I was maybe four the first time I understood that everyone dies.
Not in a story. Not someday. But everyone.
Even me. Even now.
It landed like a piano dropped from the roof—loud, stupid, unavoidable.
But after a while, the horror dulled. Death wasn’t a monster anymore—it was background radiation. Constant. Invisible. Reassuring, in a way.
At night, the jets from Pease Air Force Base droned above my house in slow, endless circles. Their engines mixed with the wind and the rustle of leaves, but I could tell the difference. Those weren’t commercial flights. They were something else. Something loaded.
I’d lie in bed, wide-eyed, listening.
I imagined the pilots—anonymous, clean-shaven men with skulls hidden inside their helmets—staring forward into nothing, fingers near the button, waiting. If the call came, they’d end the world. If it didn’t, they’d come home. Top off the tanks. Try again tomorrow.
One afternoon, I heard my father say it straight:
“If the order ever comes, they won’t turn back.”
He said it like he was talking about the weather.
After that, the ceiling above my bed became a movie screen. I saw Russian bombers meeting ours over the ocean. Pilots glaring at each other through black glass, fists clenched, jaws tight. Then, if spared, nodding in exhaustion. A ghostly handshake at 40,000 feet. No words. No relief. Just the knowledge that maybe next time, they wouldn’t turn around.
There were no duck-and-cover drills anymore. We knew better. Desks wouldn’t save anyone. If the bombs fell, they’d burn through the crust and keep going.

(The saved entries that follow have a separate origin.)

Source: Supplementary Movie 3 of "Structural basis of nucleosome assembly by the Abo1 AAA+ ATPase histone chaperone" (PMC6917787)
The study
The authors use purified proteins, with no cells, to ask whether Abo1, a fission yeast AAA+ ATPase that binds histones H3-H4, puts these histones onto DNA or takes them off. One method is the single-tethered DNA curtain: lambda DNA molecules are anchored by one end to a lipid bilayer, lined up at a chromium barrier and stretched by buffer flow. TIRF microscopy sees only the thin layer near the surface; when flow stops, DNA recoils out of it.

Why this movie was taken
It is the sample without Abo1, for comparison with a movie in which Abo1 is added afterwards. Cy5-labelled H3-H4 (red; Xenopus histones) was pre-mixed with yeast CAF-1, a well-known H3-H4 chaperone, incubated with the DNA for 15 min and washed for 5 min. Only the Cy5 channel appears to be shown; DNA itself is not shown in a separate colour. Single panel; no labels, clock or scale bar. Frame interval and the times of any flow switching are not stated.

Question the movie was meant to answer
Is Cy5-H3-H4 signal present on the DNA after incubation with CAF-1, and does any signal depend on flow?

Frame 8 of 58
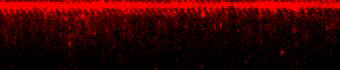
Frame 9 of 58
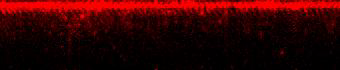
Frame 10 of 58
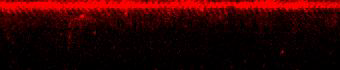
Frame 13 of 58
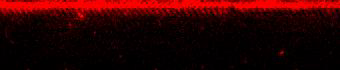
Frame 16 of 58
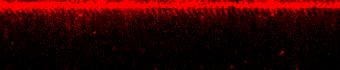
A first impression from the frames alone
A near-barrier H3-H4 spot my notes called adsorbed appears to move with flow, so it is probably on DNA. Seen: the spot stays bright in both relaxations, which is why I called it stuck. By eye in the close-ups it lies nearer the barrier when the curtain is relaxed (14-16 and 33-38) than when extended (23-28 and 43-58). It moves inward step by step over 30-33. After each re-extension it seems to drift back outward over several frames (17 to about 25; 39 to about 43), while the curtain as a whole refills in about two. The weak spot partway out hardly moves in the same frames, so stage drift is unlikely. Inference: this is a large histone cluster on a DNA segment near a tether, short enough to stay in the evanescent field when relaxed. The slow outward phase could be histone-bridged loops near the tether opening under tension, which is highest there, or the flow reaching its final rate slowly. Caveats: scatter is a large part of the shift (the spot also wandered in frames 4-7), and a fixed and a mobile spot could overlap; frame 40 looks double.

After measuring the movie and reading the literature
A "stuck" histone spot shifts with flow
One bright histone spot that stays visible when the flow stops is not fully stuck: it shifts about 2-3 pixels toward the barrier and returns when flow resumes, so it may be on DNA that is itself partly held at the surface.

Histones on DNA should vanish when flow stops, because the DNA recoils out of the thin lit layer; histones stuck to the surface should stay put. The first reader noticed a bright spot near the barrier that stays lit but seems to move with flow.

The movement is there, in 1 of 11 trackable persistent spots and over two relaxations. The spot sits at about 16-17 px when the curtain is extended and at 14.6 and 13.5 px in the two relaxations. The weak reference spot does not make this move, stage drift is at most about 0.6 px, and a fixed artificial spot does not reproduce it. The profile moves as one peak. Alignment with flow is good but not overwhelming: 3rd of 58 possible shifts.

The timing claims hold less well. The inward steps over 30-33 are seen, but in the first relaxation the spot stayed out about five frames after the curtain began to collapse. The slow outward drift in 17-29 is absent after frame 39, so neither loop opening nor a slow flow ramp is needed.

The cause is untested: there is no DNA channel and no flow log. A reversible shift needs something elastic, most simply DNA. The reader's idea, a short segment beside a normal tether, remains possible for this spot. Two things count against it. Four of five clusters at similar distance recoil farther, although they may hide in the barrier glare rather than leave the field. And in Movie 4, 5 of 17 tracked spots behave this way; one, near the curtain's free end, slides between about 51 and 45 px in both cycles while lit. That one must be held partly away from the barrier. Movie 1 gave 0 of 35 and Movie 2 0 of 4; no spot in any movie moved the opposite way. These movies differ in more than CAF-1, so no CAF-1 effect is claimed.

My reading is a histone cluster on DNA, perhaps also surface-held, leaving a short arm for flow to stretch. The surface hold is an inference carried over from Movie 4.

The paper uses a two-way rule and analysed only vanishing peaks. Its authors told reviewers that non-specific binding can stop DNA recoiling. Fig. 2, Fig. 7f-g and Supplementary Figs 2-3 do not describe visible-but-shifting spots. What is left as new is small: a few in-between spots, in these two movies, showing that 'still visible with flow off' need not mean 'not on DNA'. It does not threaten the paper's conclusion.

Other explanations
1. Reader's version, a free DNA segment close to a normal barrier tether (~25%). For: near the barrier, small shift, and not excluded for this spot. Against: four of five clusters at similar distance recoil farther, and Movie 4 x=112 shows the behaviour ~40 px from the barrier.

2. Histone-bridged loops opening as the cause of the slow drift (<5%). Against: drift absent after frame 39 and reversed in 1-7.

3. Slow flow ramp as the cause of the drift (~10%). Against: curtain front at ~52-53 px by frame 17-18 with no later advance.

4. Fixed plus mobile spot, or two alternating spots (~10%). Against: almost no signal at the relaxed position when extended, and intermediate positions in 30-33. Frame 12 looks double, so exchange in cycle 1 is not fully excluded.

5. Drift, glare, or compression at the (80,16) macroblock corner (<5%). Against; larger Movie 4 shifts far from that corner.

6. Bilayer-adsorbed aggregate without DNA (~10%). Against: it returns when flow stops, which needs a restoring force.

7. Wander unrelated to flow (~5%). For: alignment rank 3 of 58 and drift in frames 1-7. Against: same direction in both cycles and the Movie 4 repeats.

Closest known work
- Nearest: PMC6917787, the source (opened: passages, Figs 2 and 7, Supplementary Figs 2-3, peer review passages). Same assay and flow on/off test; already says surface sticking stops DNA recoiling. Left as new: single spots that stay lit AND shift reversibly, 1 of 11 in Movie 3 and 5 of 17 in Movie 4.
- PMC12377632 (opened, passages): lambda DNA with a quantum dot at the free end tracked in TIRF under flow. Same flow-driven displacement; designed single tether, no histones.
- PMC13398501 (opened, passages): single- and double-tether flow-stretch protocol, non-specific DNA-surface binding; double-tethered DNA looks similar with and without flow. No partly held moving spot in the passages read.
- PMC8280724 (opened, passages): oriented soft DNA curtains; surface passivation only.
- PMC5404915 (not opened; abstract opening in search): CAF-1 tetrasome assembly.
- Fazio et al. 2008, cited by the authors: not read.

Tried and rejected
- Spot x~125, y~13 as target or second example: unstable fits in the barrier glare.
- Movies 3 and 4 as the same field: no convincing match (r 0.17 extended, 0.33 relaxed, against 0.86 within Movie 3), so spots cannot be followed before and after Abo1.
- Fixed-plus-mobile superposition: profiles do not support it.
- Stage drift as the whole explanation: up to ~0.6 px only.
- The looser match in a check (8 of 16 in Movie 4, 2 of 10 in Movie 3, 1 of 28 in Movie 1 above 1 px) includes wrong pairings; replaced by the frame-by-frame tracker, which also drops many seeds as untrackable (8 of 19 in Movie 3, 10 of 27 in Movie 4).
- Five of the 11 Movie 3 tracks, and 28 of 35 in Movie 1, stay within 0.7 px in all phases; the others scatter without following flow.
- No real-time rate: frame interval not stated.
- Not possible with these files: DNA imaging, logged flow, a bare-DNA dye control.

I pictured that ending clearly.
A box of crayons spilled into a skillet on high heat.
First the colors ran—crimson, sky blue, grass green—swirling into psychedelic chaos. Then they curled. Blackened. Caught fire. Snuffed out. What remained was a single slab of waxy brown. Hardened. Dead. Forever.
Only cockroaches would walk the wreckage.
And me?
I found peace in that.
The jets were my lullaby. Not soothing, but steady. As long as they flew, the world hadn’t ended—yet. Each engine hum a cosmic coin flip. Not today. Not tonight.
I’d breathe into my pillow, warm cotton against my cheek, clutching a stuffed animal like it was a fire extinguisher. Imagining the flash. The blast. Everything erased in one bright second—school, parents, teeth, shame, spelling tests.
An exit.
Without warning. Without pain.
Without me screwing it up first.
I’d stopped saying bedtime prayers by five, but the old words still echoed, like a hymn stitched into the seams of my brain. Sometimes I’d whisper them into the dark, just in case the Lord was listening through fallout static.
“Now I lay me down to sleep.
I pray the Lord my soul to keep.
If I should die before I wake…”
And if He can find my soul
in the melted mess of red, blue, yellow—
curled and blackened,
sealed in the ruin—
All the better.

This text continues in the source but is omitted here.